• _Prompt_
Return, from the material below, each line in which the word "separated" is present.

※

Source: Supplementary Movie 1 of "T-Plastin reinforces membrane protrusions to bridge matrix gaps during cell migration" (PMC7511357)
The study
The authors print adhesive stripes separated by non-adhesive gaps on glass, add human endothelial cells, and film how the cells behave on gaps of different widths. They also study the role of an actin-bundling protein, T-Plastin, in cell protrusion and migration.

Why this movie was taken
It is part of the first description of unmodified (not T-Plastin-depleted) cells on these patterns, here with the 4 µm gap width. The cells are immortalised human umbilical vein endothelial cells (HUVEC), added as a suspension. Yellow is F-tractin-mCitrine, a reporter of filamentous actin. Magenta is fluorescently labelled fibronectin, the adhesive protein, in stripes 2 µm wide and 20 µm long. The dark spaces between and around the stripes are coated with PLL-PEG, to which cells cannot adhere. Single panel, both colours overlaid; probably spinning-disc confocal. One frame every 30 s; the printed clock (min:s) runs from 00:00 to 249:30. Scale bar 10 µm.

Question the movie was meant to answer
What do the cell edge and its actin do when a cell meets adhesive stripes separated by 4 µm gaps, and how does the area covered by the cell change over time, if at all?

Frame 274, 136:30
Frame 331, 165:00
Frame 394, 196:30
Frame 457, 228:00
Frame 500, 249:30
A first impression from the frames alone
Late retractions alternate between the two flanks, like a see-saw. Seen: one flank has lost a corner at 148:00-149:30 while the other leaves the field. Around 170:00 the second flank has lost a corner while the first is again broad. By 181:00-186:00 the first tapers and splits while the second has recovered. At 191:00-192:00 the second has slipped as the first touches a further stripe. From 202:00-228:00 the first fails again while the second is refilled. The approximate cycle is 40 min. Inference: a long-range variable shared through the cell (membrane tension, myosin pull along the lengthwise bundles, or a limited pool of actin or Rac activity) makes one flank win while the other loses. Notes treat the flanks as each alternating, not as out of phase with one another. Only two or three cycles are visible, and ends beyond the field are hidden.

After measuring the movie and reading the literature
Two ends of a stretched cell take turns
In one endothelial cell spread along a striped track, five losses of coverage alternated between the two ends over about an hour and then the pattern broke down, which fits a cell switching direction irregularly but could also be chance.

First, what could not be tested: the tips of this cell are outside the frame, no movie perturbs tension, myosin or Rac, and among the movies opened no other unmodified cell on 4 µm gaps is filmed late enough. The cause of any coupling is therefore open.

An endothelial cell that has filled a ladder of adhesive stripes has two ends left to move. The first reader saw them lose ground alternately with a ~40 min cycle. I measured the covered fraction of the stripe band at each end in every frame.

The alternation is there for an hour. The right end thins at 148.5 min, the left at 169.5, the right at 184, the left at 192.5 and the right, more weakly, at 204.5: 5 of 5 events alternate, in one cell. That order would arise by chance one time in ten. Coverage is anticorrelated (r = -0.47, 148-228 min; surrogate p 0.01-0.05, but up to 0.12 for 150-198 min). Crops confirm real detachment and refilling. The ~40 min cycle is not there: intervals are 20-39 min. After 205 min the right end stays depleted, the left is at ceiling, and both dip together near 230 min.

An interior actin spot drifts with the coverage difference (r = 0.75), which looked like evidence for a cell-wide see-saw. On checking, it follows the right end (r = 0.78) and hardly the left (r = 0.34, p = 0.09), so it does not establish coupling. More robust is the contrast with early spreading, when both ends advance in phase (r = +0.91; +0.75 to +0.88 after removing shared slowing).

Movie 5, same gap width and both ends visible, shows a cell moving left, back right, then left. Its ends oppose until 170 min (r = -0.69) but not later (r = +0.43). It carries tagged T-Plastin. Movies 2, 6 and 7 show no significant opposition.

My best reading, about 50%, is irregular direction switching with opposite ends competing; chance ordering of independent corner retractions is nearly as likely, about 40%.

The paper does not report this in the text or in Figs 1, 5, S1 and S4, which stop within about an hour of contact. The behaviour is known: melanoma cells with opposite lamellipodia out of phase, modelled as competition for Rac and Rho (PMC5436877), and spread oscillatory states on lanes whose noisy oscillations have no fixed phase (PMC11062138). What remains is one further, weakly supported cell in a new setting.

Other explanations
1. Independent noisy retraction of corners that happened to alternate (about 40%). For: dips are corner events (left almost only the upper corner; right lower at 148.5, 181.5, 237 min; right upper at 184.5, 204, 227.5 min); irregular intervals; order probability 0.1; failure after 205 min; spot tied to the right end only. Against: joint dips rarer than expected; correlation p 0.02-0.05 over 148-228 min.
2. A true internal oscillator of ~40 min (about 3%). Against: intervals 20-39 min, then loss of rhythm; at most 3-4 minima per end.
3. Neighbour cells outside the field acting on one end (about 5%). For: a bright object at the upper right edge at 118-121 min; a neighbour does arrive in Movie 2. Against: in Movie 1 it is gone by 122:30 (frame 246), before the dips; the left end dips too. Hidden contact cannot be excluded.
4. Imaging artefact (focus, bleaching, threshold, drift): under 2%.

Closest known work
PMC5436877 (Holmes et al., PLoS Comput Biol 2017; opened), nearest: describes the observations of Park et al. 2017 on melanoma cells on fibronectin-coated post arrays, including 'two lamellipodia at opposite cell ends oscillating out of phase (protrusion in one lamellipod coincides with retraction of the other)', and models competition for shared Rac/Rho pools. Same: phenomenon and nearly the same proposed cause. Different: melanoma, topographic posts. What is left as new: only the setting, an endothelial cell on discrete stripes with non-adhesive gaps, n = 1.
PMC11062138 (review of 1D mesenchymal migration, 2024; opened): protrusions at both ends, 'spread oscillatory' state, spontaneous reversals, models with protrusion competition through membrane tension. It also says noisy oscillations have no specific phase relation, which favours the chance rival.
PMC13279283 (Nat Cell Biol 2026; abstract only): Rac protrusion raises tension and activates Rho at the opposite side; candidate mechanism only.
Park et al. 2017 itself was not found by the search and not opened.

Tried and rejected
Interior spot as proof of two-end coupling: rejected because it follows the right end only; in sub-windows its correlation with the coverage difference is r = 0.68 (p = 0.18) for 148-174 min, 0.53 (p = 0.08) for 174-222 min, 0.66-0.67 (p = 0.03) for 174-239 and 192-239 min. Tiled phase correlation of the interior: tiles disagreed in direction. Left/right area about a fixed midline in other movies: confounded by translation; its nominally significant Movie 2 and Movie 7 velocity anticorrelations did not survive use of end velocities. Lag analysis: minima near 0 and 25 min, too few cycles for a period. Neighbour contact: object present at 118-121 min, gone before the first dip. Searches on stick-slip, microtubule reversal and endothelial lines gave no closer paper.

※

• _Output for this exercise_
The authors print adhesive stripes separated by non-adhesive gaps on glass, add human endothelial cells, and film how the cells behave on gaps of different widths. They also study the role of an actin-bundling protein, T-Plastin, in cell protrusion and migration.
What do the cell edge and its actin do when a cell meets adhesive stripes separated by 4 µm gaps, and how does the area covered by the cell change over time, if at all?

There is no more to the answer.